◆ **EXTRACTED MATERIAL**
□ □ □ □ □ □ □
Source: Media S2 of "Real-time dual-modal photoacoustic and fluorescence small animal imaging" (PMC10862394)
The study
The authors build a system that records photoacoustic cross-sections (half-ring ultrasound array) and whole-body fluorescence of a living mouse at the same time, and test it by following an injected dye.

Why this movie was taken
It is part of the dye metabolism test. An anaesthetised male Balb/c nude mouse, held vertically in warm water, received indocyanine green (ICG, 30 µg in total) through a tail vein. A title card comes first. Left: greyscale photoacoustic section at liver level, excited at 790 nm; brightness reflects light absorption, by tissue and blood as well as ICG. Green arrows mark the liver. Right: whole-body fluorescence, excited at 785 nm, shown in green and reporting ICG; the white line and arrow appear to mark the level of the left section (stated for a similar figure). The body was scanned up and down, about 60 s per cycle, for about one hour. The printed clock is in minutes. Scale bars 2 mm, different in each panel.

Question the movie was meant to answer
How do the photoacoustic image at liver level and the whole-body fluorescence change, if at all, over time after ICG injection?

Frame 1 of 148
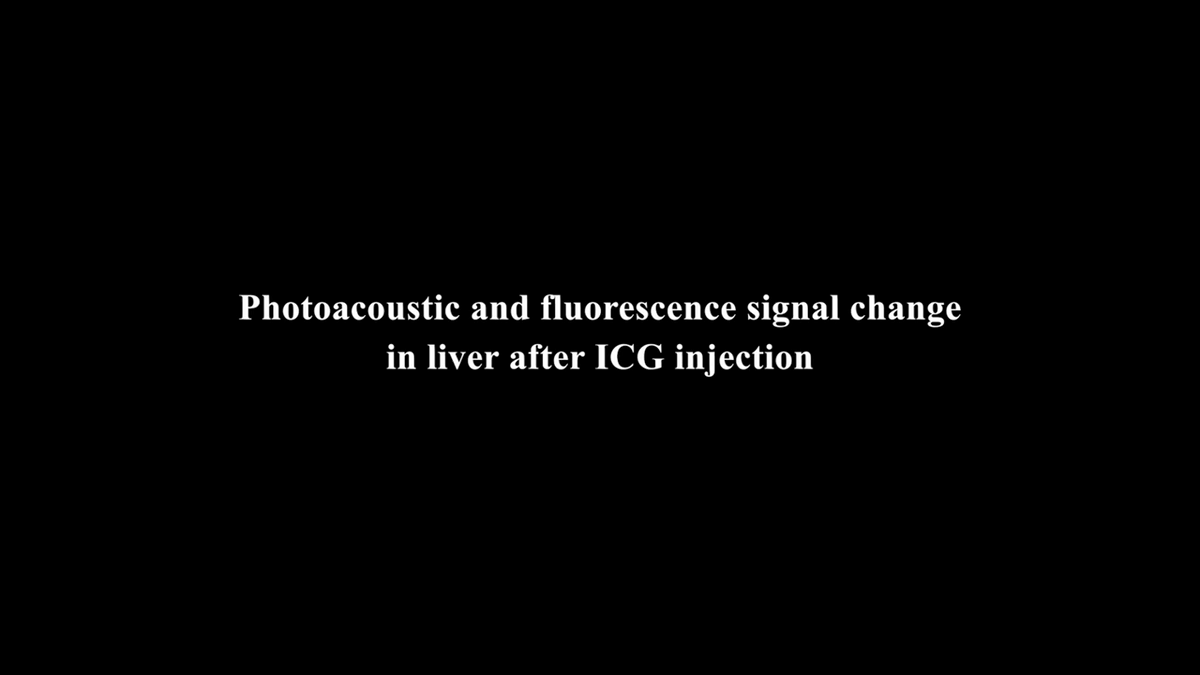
The system is the mouse liver as a blood-clearing organ, followed through indocyanine green (ICG) given by tail vein. From other work, ICG binds almost at once to plasma proteins, mainly albumin and lipoproteins, so it stays largely in the vessels. Venous blood carries it through the heart and lungs, and the hepatic artery and portal vein then deliver it to the sinusoids. There, plasma passes through the fenestrated endothelium and hepatocytes take the dye up through OATP and NTCP transporters. They do not metabolise it appreciably but export it unchanged into bile, which drains to the gallbladder and intestine. "Dye metabolism" here therefore really means uptake and excretion, with plasma clearance usually taking minutes and biliary passage longer.

The experiment probes this route in two ways. Photoacoustic signal at liver level reports absorption at 790 nm, where haemoglobin contributes a background beneath any ICG. Whole-body fluorescence reports ICG itself, weighted toward superficial tissue, and can be quenched where dye is concentrated, so the two need not rise and fall together.

The animal's state cannot be judged yet: this frame is only a title card announcing signal change in the liver after injection, with no tissue, dye or clock shown.

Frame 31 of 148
□ □ □ □ □ □ □
◆ **DIRECTIONS FOR THIS TASK**
Leave the pictures out and reproduce all of the records exactly.

◆ **TASK RESPONSE**
Source: Media S2 of "Real-time dual-modal photoacoustic and fluorescence small animal imaging" (PMC10862394)
The study
The authors build a system that records photoacoustic cross-sections (half-ring ultrasound array) and whole-body fluorescence of a living mouse at the same time, and test it by following an injected dye.

Why this movie was taken
It is part of the dye metabolism test. An anaesthetised male Balb/c nude mouse, held vertically in warm water, received indocyanine green (ICG, 30 µg in total) through a tail vein. A title card comes first. Left: greyscale photoacoustic section at liver level, excited at 790 nm; brightness reflects light absorption, by tissue and blood as well as ICG. Green arrows mark the liver. Right: whole-body fluorescence, excited at 785 nm, shown in green and reporting ICG; the white line and arrow appear to mark the level of the left section (stated for a similar figure). The body was scanned up and down, about 60 s per cycle, for about one hour. The printed clock is in minutes. Scale bars 2 mm, different in each panel.

Question the movie was meant to answer
How do the photoacoustic image at liver level and the whole-body fluorescence change, if at all, over time after ICG injection?

Frame 1 of 148
The system is the mouse liver as a blood-clearing organ, followed through indocyanine green (ICG) given by tail vein. From other work, ICG binds almost at once to plasma proteins, mainly albumin and lipoproteins, so it stays largely in the vessels. Venous blood carries it through the heart and lungs, and the hepatic artery and portal vein then deliver it to the sinusoids. There, plasma passes through the fenestrated endothelium and hepatocytes take the dye up through OATP and NTCP transporters. They do not metabolise it appreciably but export it unchanged into bile, which drains to the gallbladder and intestine. "Dye metabolism" here therefore really means uptake and excretion, with plasma clearance usually taking minutes and biliary passage longer.

The experiment probes this route in two ways. Photoacoustic signal at liver level reports absorption at 790 nm, where haemoglobin contributes a background beneath any ICG. Whole-body fluorescence reports ICG itself, weighted toward superficial tissue, and can be quenched where dye is concentrated, so the two need not rise and fall together.

The animal's state cannot be judged yet: this frame is only a title card announcing signal change in the liver after injection, with no tissue, dye or clock shown.

Frame 31 of 148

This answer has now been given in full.